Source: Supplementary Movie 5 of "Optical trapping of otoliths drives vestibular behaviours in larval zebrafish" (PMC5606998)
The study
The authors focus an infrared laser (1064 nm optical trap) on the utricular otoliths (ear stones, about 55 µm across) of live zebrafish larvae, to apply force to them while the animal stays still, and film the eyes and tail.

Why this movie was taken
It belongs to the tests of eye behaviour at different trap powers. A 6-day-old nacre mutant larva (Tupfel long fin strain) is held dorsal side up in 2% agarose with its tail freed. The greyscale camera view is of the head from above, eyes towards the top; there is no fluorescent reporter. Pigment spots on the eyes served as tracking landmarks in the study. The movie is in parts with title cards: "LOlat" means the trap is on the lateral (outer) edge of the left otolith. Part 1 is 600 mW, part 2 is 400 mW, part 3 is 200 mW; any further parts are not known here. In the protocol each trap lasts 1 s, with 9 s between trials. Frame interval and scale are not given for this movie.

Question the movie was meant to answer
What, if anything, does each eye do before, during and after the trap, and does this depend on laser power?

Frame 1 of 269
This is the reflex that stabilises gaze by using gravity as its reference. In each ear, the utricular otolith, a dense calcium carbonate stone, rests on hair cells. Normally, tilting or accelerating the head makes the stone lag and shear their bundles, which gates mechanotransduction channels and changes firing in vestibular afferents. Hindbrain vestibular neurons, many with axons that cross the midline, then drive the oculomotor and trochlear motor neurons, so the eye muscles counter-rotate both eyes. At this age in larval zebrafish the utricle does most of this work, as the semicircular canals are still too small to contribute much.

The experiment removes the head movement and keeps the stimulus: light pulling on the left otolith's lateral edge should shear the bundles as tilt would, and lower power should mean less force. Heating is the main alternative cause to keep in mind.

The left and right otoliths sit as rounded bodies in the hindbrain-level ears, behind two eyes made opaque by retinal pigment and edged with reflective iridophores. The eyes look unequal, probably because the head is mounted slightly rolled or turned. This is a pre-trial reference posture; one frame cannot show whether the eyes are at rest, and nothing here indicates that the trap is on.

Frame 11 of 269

□ □ □ □ □

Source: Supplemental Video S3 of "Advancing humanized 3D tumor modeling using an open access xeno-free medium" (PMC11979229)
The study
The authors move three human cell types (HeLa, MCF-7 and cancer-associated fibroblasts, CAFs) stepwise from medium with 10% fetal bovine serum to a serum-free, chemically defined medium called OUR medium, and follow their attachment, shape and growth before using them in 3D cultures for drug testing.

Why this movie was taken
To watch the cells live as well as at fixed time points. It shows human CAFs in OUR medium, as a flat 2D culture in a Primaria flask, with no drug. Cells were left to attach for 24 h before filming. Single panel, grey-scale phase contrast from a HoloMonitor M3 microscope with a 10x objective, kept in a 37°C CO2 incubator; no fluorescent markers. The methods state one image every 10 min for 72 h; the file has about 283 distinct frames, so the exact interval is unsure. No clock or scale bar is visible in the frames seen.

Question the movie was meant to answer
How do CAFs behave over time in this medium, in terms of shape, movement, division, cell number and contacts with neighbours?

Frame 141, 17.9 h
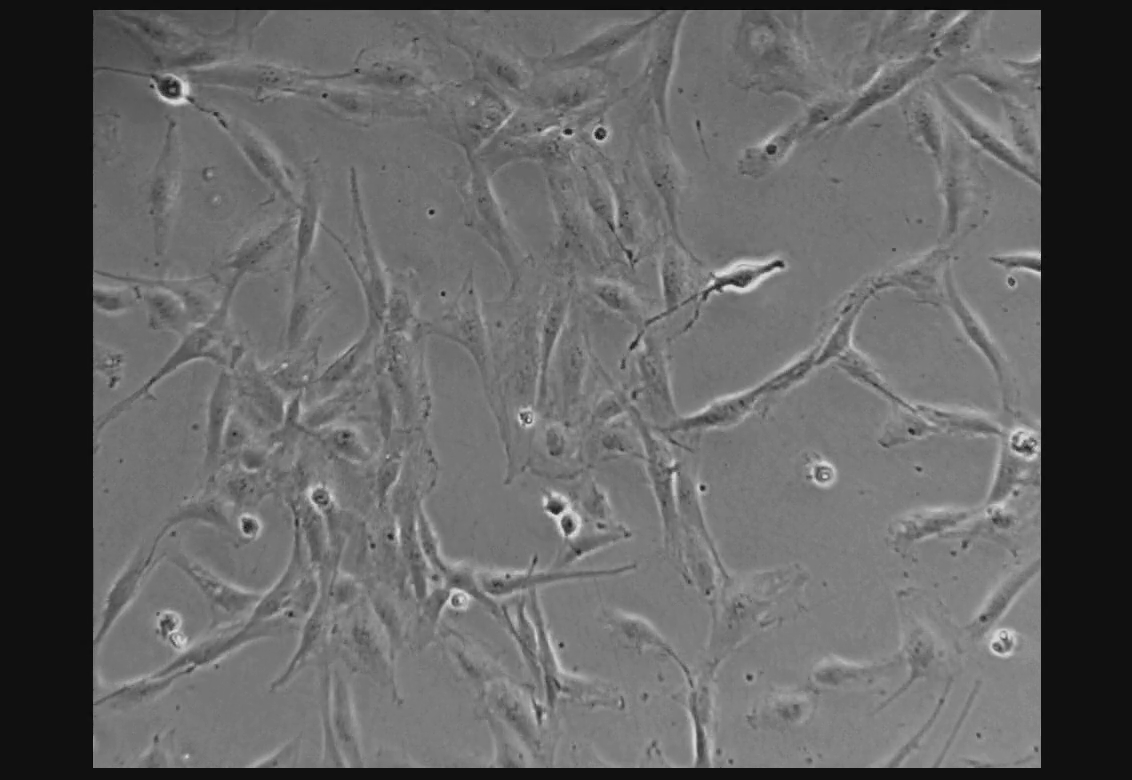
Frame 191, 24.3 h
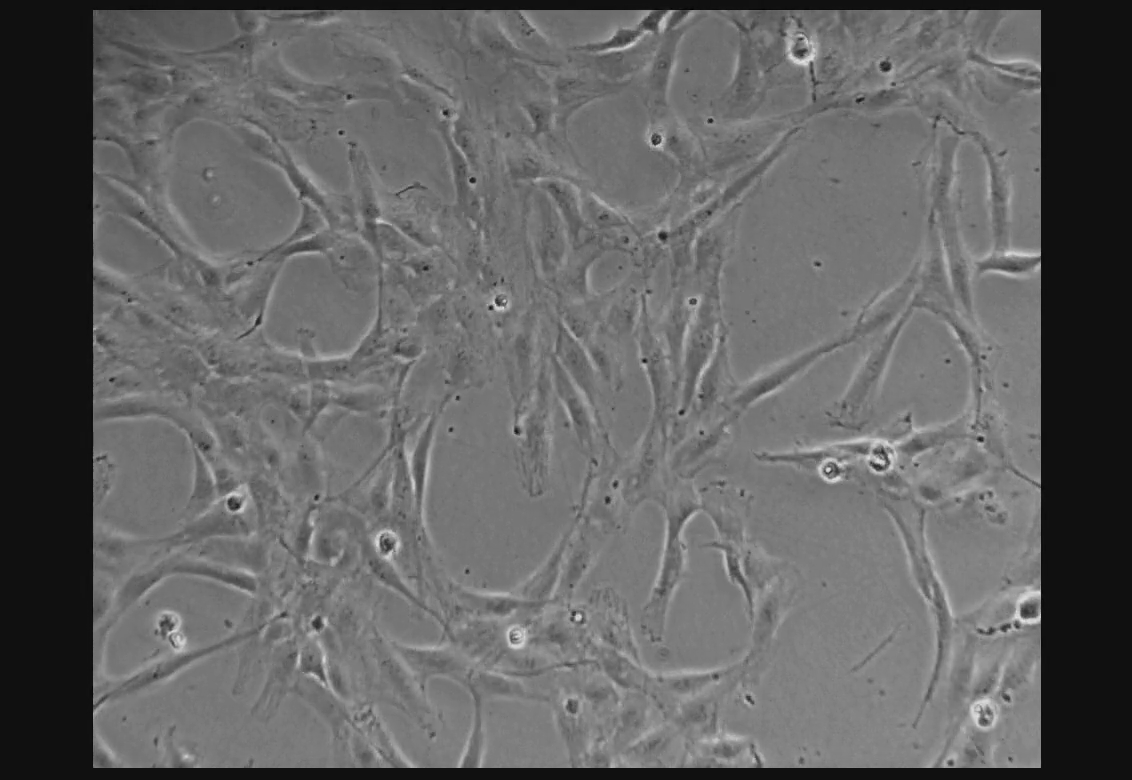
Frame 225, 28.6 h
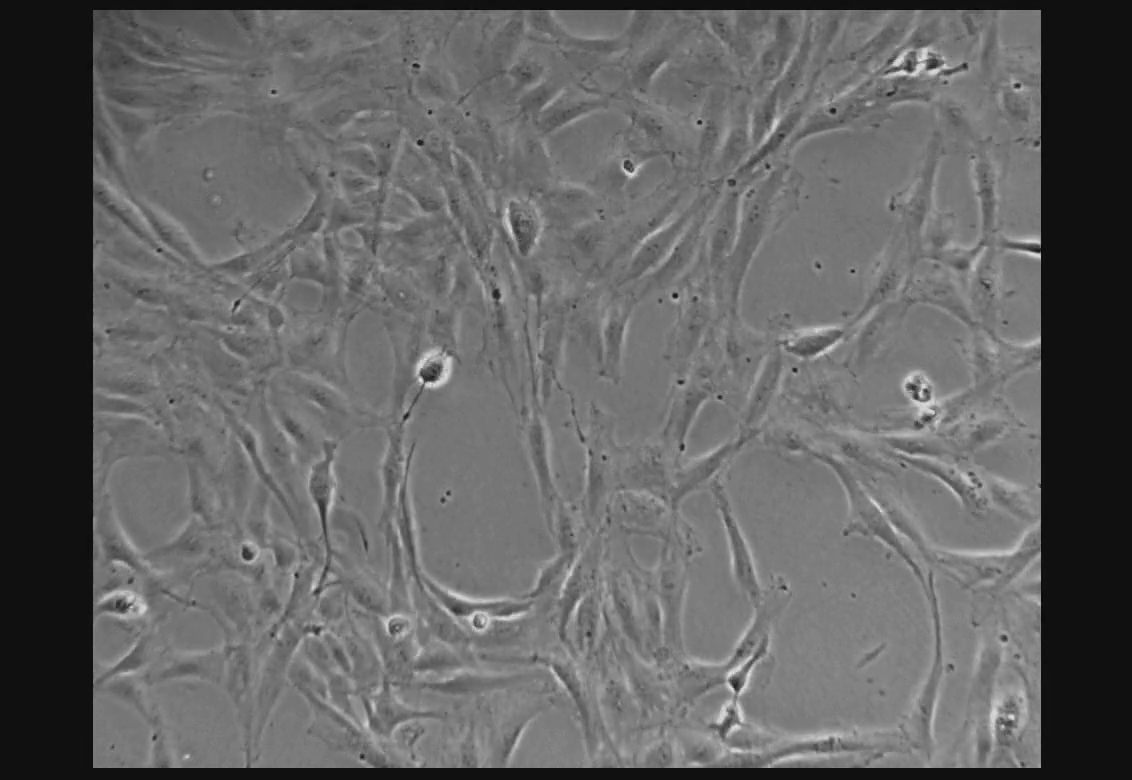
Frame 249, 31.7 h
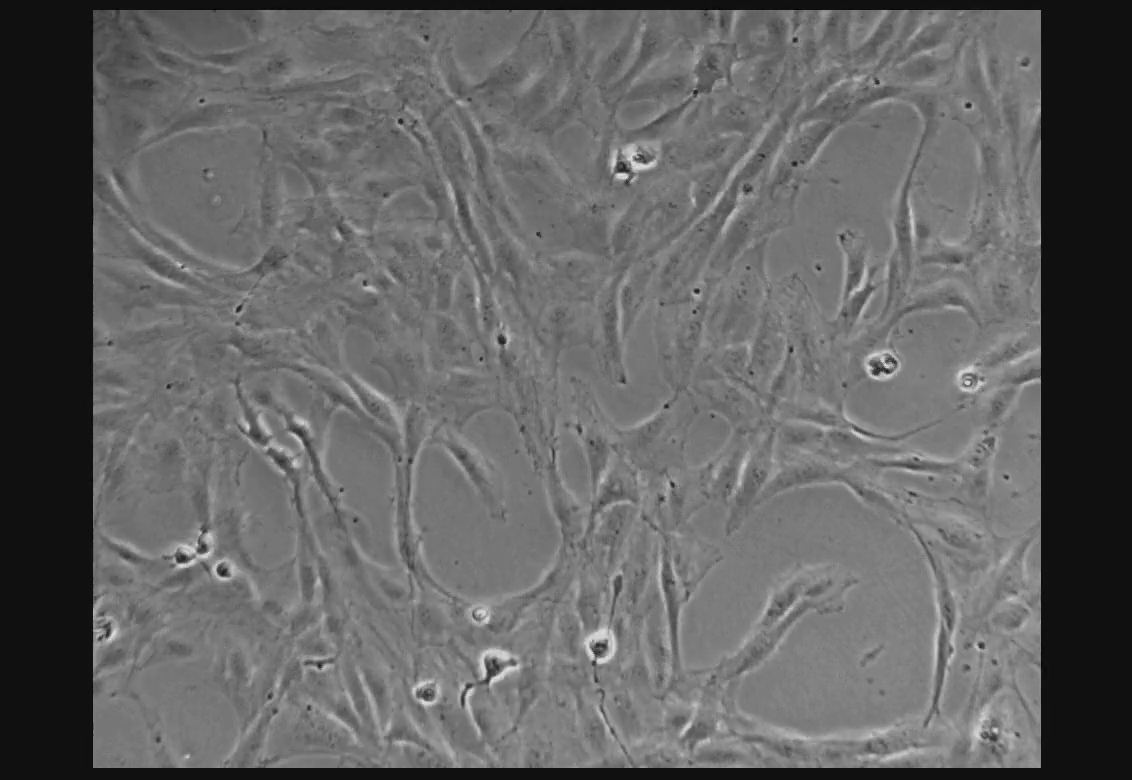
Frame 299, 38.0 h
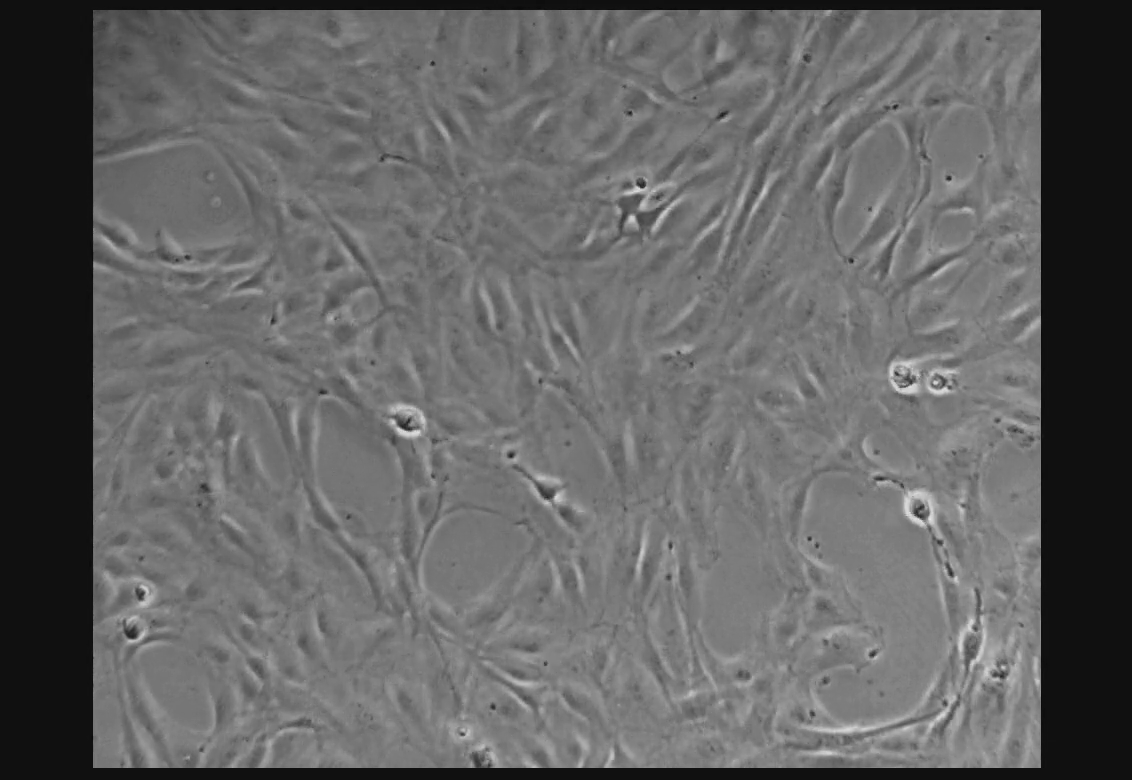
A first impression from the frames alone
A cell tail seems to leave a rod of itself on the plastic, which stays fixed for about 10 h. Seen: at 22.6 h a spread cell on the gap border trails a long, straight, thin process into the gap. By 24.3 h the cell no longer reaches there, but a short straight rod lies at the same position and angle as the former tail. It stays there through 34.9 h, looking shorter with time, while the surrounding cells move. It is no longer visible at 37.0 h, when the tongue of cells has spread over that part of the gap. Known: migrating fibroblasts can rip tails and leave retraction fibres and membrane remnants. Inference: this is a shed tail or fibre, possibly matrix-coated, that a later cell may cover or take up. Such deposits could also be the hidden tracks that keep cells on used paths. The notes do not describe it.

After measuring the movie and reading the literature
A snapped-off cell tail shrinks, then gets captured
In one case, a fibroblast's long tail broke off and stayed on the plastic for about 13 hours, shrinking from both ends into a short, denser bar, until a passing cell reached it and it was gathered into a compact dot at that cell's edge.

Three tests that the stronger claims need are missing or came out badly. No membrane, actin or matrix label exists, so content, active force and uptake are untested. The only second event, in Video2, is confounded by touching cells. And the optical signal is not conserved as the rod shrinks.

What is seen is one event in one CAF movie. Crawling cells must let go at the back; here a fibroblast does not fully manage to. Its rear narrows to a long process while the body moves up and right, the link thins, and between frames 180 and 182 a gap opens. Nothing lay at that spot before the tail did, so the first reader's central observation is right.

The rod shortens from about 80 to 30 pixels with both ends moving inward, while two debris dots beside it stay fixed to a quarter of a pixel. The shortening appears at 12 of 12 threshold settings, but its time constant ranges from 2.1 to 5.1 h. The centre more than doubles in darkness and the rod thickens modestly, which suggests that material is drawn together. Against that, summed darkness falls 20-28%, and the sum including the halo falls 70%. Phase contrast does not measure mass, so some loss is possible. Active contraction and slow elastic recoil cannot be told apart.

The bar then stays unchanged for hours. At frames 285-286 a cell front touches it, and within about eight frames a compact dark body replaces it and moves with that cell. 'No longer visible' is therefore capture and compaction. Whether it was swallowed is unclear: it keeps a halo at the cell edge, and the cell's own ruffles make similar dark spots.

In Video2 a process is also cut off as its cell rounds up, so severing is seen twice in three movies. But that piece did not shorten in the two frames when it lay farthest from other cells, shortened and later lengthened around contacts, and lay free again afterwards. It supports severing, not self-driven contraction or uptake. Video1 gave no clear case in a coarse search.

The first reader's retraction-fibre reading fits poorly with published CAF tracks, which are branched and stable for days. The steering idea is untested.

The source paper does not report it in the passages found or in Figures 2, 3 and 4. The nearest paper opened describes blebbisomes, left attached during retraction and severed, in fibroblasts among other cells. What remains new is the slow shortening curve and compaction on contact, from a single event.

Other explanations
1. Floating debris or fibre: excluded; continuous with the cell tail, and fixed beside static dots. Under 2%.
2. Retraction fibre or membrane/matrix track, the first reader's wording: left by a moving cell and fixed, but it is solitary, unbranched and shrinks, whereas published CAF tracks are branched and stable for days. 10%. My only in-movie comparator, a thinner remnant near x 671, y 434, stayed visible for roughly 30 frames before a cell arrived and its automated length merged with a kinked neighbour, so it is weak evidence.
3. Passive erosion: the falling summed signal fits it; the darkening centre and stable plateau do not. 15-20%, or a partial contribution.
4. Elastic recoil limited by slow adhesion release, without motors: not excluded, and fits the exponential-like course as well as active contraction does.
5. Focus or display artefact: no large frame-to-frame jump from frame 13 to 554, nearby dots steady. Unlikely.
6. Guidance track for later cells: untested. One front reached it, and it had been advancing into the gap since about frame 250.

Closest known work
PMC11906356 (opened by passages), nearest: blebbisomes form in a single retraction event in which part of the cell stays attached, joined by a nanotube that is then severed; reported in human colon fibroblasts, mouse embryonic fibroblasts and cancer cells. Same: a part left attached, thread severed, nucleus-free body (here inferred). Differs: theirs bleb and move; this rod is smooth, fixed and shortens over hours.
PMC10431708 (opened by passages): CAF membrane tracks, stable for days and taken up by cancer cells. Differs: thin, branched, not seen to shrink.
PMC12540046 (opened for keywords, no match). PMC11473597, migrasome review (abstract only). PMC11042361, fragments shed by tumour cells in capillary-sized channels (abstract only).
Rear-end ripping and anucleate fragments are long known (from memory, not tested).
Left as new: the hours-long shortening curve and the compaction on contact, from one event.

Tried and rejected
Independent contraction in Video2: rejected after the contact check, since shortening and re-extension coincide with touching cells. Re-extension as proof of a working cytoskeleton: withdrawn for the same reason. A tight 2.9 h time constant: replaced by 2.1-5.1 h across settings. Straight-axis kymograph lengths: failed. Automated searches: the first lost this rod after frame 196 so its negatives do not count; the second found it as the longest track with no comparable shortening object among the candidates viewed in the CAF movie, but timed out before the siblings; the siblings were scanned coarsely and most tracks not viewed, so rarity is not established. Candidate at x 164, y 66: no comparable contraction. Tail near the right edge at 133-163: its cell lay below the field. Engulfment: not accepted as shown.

□ □ □ □ □

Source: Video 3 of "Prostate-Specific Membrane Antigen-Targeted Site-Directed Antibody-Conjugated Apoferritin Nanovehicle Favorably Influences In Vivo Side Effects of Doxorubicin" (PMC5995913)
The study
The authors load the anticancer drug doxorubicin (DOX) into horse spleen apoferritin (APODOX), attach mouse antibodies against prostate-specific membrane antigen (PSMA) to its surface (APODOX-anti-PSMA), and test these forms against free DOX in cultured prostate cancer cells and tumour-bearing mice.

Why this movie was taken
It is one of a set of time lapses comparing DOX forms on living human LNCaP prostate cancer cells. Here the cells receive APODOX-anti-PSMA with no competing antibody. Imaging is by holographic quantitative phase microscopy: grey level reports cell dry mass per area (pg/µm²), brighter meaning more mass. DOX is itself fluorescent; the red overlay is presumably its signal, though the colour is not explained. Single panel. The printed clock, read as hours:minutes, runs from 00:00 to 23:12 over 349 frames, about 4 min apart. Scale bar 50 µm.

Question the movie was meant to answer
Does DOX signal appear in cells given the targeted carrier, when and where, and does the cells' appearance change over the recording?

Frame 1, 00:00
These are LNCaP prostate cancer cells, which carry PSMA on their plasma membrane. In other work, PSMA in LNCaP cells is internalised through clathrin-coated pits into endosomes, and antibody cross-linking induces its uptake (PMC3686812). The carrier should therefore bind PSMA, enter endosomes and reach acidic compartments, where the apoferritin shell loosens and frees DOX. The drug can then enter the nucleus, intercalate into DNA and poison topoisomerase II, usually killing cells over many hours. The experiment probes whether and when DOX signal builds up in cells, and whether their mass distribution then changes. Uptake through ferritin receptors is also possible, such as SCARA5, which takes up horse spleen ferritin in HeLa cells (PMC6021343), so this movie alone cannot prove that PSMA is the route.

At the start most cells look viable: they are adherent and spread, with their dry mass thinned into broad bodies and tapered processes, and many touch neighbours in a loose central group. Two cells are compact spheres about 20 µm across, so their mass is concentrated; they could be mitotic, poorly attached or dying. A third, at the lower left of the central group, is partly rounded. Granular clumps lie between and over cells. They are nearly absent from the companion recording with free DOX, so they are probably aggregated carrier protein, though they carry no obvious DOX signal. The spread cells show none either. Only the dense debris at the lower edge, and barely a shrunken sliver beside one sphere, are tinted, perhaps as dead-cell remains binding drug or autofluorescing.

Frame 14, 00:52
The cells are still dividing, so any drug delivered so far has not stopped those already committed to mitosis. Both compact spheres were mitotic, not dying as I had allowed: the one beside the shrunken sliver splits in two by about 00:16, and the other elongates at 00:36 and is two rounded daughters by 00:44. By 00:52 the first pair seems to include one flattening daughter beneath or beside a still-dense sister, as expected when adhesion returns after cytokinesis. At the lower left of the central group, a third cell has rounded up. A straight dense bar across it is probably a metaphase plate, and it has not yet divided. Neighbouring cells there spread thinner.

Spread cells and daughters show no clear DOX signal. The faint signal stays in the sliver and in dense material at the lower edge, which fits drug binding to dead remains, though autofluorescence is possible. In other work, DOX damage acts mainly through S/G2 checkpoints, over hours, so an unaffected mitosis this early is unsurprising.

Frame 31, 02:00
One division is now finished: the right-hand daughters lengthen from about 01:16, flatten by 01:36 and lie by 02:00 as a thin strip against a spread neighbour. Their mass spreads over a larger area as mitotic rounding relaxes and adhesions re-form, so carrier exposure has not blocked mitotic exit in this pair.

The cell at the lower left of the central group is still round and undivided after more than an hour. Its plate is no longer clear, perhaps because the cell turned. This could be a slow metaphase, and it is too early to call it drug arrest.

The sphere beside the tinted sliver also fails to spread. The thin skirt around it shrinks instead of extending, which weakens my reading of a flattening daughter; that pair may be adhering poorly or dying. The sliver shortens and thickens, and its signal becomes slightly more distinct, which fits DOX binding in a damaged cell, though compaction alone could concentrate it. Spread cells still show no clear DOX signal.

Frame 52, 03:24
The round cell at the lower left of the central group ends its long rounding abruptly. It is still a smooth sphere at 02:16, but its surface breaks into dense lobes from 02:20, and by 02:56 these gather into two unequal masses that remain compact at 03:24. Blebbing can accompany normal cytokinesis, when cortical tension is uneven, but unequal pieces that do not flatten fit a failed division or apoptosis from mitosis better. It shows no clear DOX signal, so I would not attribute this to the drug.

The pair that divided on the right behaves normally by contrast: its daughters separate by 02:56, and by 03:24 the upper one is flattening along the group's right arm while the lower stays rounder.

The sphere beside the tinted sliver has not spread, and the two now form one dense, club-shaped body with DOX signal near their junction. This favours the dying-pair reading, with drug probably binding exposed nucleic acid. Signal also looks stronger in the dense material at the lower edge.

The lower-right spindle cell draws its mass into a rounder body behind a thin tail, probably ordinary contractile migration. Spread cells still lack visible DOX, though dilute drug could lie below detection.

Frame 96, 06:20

□ □ □ □ □

> **What to work on**
Please give the number of lines in the listing above where "CAFs" appears, and nothing else.

> **Output for this task**
3